Я закрыла глаза и услышала, как мама говорит: «Выходит, тебе суждено было сесть в тюрьму и разделить камеру с однорукой гватемалкой из племени майя!»
Я знала: хоть мы и привыкли гордиться тем, что по злости и подлости нам нет равных в мире, мама ревет сейчас в три ручья, убиваясь по своей доченьке. И мухи пьют ее слезы.
Вспоминая о доме, я вспомнила про синий пластмассовый ингалятор наркодельца-астматика, так и валяющийся под папайей в зеленой траве. Я могла поручиться, что он проваляется там сто лет.
Я провалилась в сон на весь остаток дня и всю ночь. Меня разбудил рассвет вместе с непривычным звуком – гулом машин. Впервые я просыпалась не под крики птиц. Ливший снаружи дождь превратил цементные стены и пол в стены и пол изо льда.
Ночью Луна накрыла меня одеялом и двумя полотенцами. Эти маленькие проявления доброты переворачивали мне душу. Я в жизни бы не поверила, что кто-то, кто при ограблении со взломом пульнул в ребенка, тюкнул дюжину старушек ради их обручальных колечек или прирезал пару-тройку мужей, способен одолжить мне свитер, угостить меня печеньем или согреть в своих ладонях мою руку.

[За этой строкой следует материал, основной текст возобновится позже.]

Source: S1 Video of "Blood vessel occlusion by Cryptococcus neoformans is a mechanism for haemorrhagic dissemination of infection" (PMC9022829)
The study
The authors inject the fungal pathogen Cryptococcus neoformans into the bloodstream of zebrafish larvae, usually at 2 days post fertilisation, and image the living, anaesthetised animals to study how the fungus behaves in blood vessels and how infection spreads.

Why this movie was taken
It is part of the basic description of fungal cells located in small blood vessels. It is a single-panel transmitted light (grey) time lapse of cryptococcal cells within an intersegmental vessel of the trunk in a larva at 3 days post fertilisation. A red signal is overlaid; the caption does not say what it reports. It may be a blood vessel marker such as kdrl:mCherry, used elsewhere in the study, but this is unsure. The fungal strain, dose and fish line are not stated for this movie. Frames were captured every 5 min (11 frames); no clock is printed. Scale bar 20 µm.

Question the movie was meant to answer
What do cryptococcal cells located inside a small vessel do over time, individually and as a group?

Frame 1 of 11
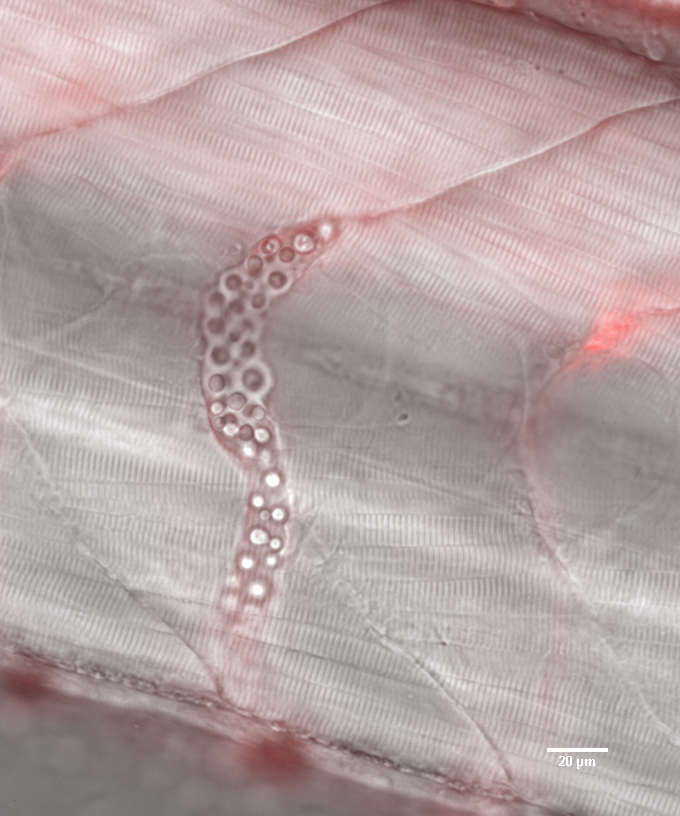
The fungal cells have packed a long stretch of one intersegmental vessel, one of the small vessels that run between the trunk muscle blocks and link the main axial vessels to the dorsal longitudinal vessel. Around it, striated muscle fibres end on the oblique myosepta, and the tissue looks intact. Normally such a vessel is an endothelial tube only several micrometres across, through which red cells pass nearly in single file. Here roughly forty round yeasts, most about 4–7 µm wide, lie two to three abreast where the vessel is widest, about 20–25 µm. The neighbouring vessel looks much thinner, about 5–10 µm, so the wall has probably been stretched, though no earlier frame shows this happening. The overlaid signal outlines the vessels, consistent with an endothelial marker, but its identity is unconfirmed.

Which end is which is not labelled. The column tapers about 40 µm from the horizontal myoseptum and runs more than 100 µm the other way, diving deeper toward the muscle edge, where blurred beads of signal lie in series. That asymmetry suggests the tapered end faces the aorta and the deep end faces the dorsal vessel.

Clear gaps separate many yeasts, probably their unstained polysaccharide capsules. Some small cells sit against larger ones, possibly buds on mothers, so the mass may have grown in place as well as by capture. One frame cannot show whether blood still flows.

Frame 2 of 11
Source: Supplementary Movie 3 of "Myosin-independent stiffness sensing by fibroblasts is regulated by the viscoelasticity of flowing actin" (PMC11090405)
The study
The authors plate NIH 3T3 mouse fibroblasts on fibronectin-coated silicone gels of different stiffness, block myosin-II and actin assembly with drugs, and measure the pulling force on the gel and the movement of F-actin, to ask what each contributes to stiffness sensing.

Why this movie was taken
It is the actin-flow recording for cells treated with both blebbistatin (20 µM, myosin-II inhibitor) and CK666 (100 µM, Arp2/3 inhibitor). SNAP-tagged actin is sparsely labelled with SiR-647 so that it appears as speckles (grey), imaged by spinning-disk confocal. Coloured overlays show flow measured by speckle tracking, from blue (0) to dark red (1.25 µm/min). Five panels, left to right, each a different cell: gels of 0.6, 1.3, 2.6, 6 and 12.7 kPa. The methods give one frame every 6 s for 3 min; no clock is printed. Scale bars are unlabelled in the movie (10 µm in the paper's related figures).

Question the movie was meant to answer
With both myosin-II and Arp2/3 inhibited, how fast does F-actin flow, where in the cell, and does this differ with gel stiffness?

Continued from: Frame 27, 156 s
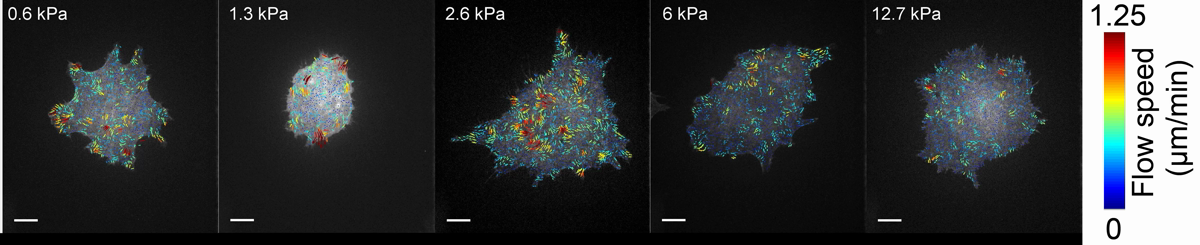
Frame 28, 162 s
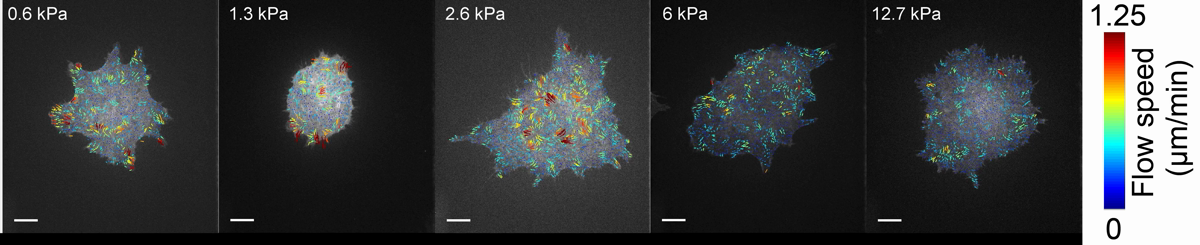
The 2.6 kPa fibroblast's connected tract of mobile F-actin now breaks up, concentrating the fast motion into a few interior sites as the motion between them thins. The upper-interior patch and two central sites hold their places from 156 s and reach the top of the scale, and the area just below one of them joins it. A neighbouring site slows. Vectors become more parallel within each patch but differ between patches, so small network pieces may be moving as units without a shared inward pull. Because the background brightens again, the thinning between sites may partly reflect poorer speckle detection.

At this cell's edge, actin slows at the pointed protrusion's base, undoing the acceleration seen at 156 s, and quickens at a lower corner and along one flank of the upper protrusion, while thin spikes persist.

At 0.6 kPa, fast flow strengthens in the lower side protrusion and near a lower tip. At 1.3 kPa, it spreads along the lower end, while one upper patch remains; some of these vectors reach past the visible edge, so part of this motion may be false matches. Actin at 6 kPa quiets further, including at the upper protrusion, and 12.7 kPa stays mostly slow.

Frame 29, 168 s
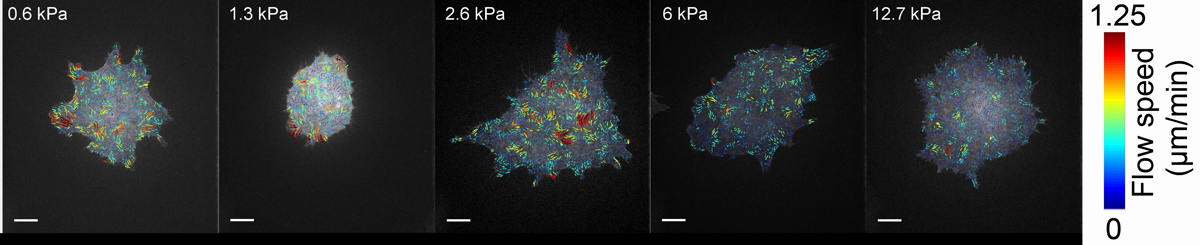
The 2.6 kPa fibroblast shifts its fastest interior F-actin motion from the upper interior to the flank opposite the pointed protrusion. The strong upper patch collapses within 6 s, leaving only small fast spots above it, while a moderately fast flank site grows in place to the top of the scale, with steep vectors roughly parallel inside it. The two adjoining central sites persist, though vectors in one rotate. Separate network patches probably loosen and settle independently; a single inward pull would not produce this. The growth coincides with a darker background, so better speckle detection may contribute.

At this cell's upper protrusion, fast actin persists along one flank and extends along the edge, which fits local sliding there, though one step cannot exclude a mismatch.

At 0.6 kPa, the lower side protrusion stays fast while the bottom tips ease, and fast patches also lie well inside the cell. At 1.3 kPa, fast flow holds along the lower end while the upper patch shrinks. Actin at the 6 kPa upper protrusion recovers to moderate speed; 12.7 kPa stays mostly slow.

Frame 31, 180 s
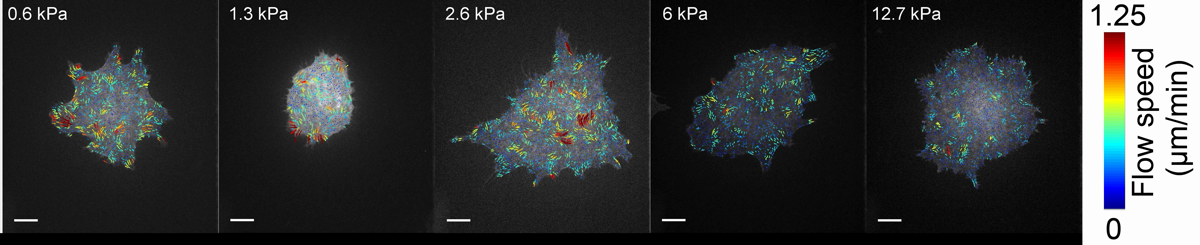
The fibroblasts show no resolvable change in F-actin flow over these last 12 s: the speed vectors are the same in all five cells. This does not show that flow has become steady. The maps also repeated at the start, so each probably pools about four neighbouring frames and is simply carried over where the recording runs out. Only sites that stay fast for longer than about 18 s are therefore safely persistent. A long thin spike at the 2.6 kPa cell's lower corner looks clearer, but the whole panel brightens, so growth cannot be inferred.

The soft-gel edges have not stayed still across the recording. The 1.3 kPa veil has receded by about 3 µm and the upper 0.6 kPa tip by 1-2 µm, while the 1.3 kPa lower lobe advanced 2-3 µm before easing back; the sampled 12.7 kPa edges moved by no more than about 0.6 µm. Flow and assembly are thus visibly out of balance at soft-gel edges.

Overall, F-actin still moves with both inhibitors present: fastest at edges on 0.6 and 1.3 kPa, with fast motion spreading into their interiors later, in disordered interior patches at 2.6 kPa, and mostly slowly on 6 and 12.7 kPa. Residual assembly and weaker adhesion grip on soft gel could explain the fast edges, but one cell per stiffness cannot establish a stiffness trend.

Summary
Fibroblast F-actin normally flows inward because assembly pushes it off the edge membrane and myosin-II pulls it, while integrin adhesions grip it and pass force to the gel. With myosin-II and Arp2/3 both inhibited, the network still moved throughout the 3 min. At 0.6 and 1.3 kPa, actin moved fastest at protrusions and edge patches, often near the top of the scale. These sites rose and fell separately; at 0.6 kPa the lower side protrusion was fast for most of 0–72 s, slower around 78–102 s and fast again at 138–180 s. These soft-gel edges also moved: the 1.3 kPa upper veil receded about 3 µm while a lower lobe advanced 2–3 µm, and one 0.6 kPa tip receded 1–2 µm, whereas the 12.7 kPa outline barely changed. The 2.6 kPa cell moved actin fastest in interior patches with mixed directions, including a ring of radial vectors at 48 s and a tract that joined at 156 s and broke up by 162 s. Actin at 6 and 12.7 kPa was mostly slow, with local bursts such as the 6 kPa upper protrusion at 144 s and flank at 150 s. Residual assembly, probably formin-driven, membrane tension and changing adhesion grip could explain the edge flow; none was measured. In other 3T3 cells, blebbistatin alone barely slows lamellipodial retrograde movement (PMC5299216).

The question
The movie answers this partly. It shows that flow persists: most actin moves at well under half of 1.25 µm/min, with local sites at or near that limit, where the scale may saturate. Vectors at 0.6 µm/min or more cover about 8, 9, 2, 1 and 1% of the edge zone from 0.6 to 12.7 kPa, and about 4, 3, 12, 2 and 1% of the interior. Fast flow is thus at edges on soft gel, in the interior at 2.6 kPa (with its upper protrusion tip an exception at 102–120 s), and scarce on stiff gel. On the two softest gels the fast interior share rises from about 1% to 5–7% during the movie, perhaps partly through bleaching and poorer tracking. With one cell per stiffness and no untreated cells here, neither a stiffness trend nor the drugs' effect can be established.

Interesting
1. Protrusions of one cell change flow independently, as in the 0.6 kPa side protrusions at 138–144 s, and at 1.3 kPa one end recedes while a corner advances. Each may have its own assembly and adhesion balance. Confidence is moderate; imaging paxillin with actin speckles and testing a formin inhibitor such as SMIFH2 (which also inhibits myosins, PMC8121067), alongside formin knockdown, would test this.

2. At 2.6 kPa, interior patches recur in similar places while their directions change (90–114 s). They could be loosely coupled network pieces, perhaps jostled by organelles or partly driven by residual myosin. Confidence is low: each map probably pools about four frames, the patterns show no memory beyond about 18 s, and a few vectors elsewhere fall outside the cells. Retracking independent windows and fixed-cell controls would expose mismatches; imaging organelles with actin could test jostling.

3. Thin spikes persist at 2.6 and 12.7 kPa. They could be bundles maintained without Arp2/3 by formins or Ena/VASP, or retraction fibres; Arp3-depleted fibroblasts form many filopodia through FMNL formins (PMC7882613). I am confident that they persist but not of their identity; fascin, FMNL2/3, mDia2 and VASP labelling, plus recordings spanning drug addition, would help.

Вдобавок Луна надела мне на ноги плотные пластиковые пакеты, чтобы я ночью не застудилась.
«Жизнь – сплошное безумие, в ней утопленники могут разгуливать по суше», – говорил Хулио.
Теперь я убедилась в его правоте. Мне хватило одного дня, чтобы сообразить, что сидеть в тюрьме – все равно что носить платье наизнанку, кофту сикось-накось или туфлю не на той ноге. Моя кожа втянулась внутрь, а все жилы и кости вывернулись наружу. «Только бы ни с кем не столкнуться», – думала я.
– Я была привязана к поезду, иммигрантскому по-езду,[9] который ходит с юга Мексики к границе США, привязана синей синтетической бельевой веревкой, – сказала Луна.
Мне представилось, как кровь разгоняется вниз по венам ее левой руки и застопоривается в короткой культе, похожей на сучок, неудачно спиленный тупой пилой.
Я сразу поняла, о чем говорит Луна, так как от Хулио знала, что в Мексике есть две разделяющие людей границы: горизонтальная – между США и Мексикой – и вертикальная – та, что идет через Мексику из Центральной Америки в Соединенные Штаты. На поезд от Центральной Америки до Штатов садятся в основном мужчины. Это намного дешевле. Женщины предпочитают автобус – так безопаснее. Хулио, по обычаю, называл поезд «Зверюгой».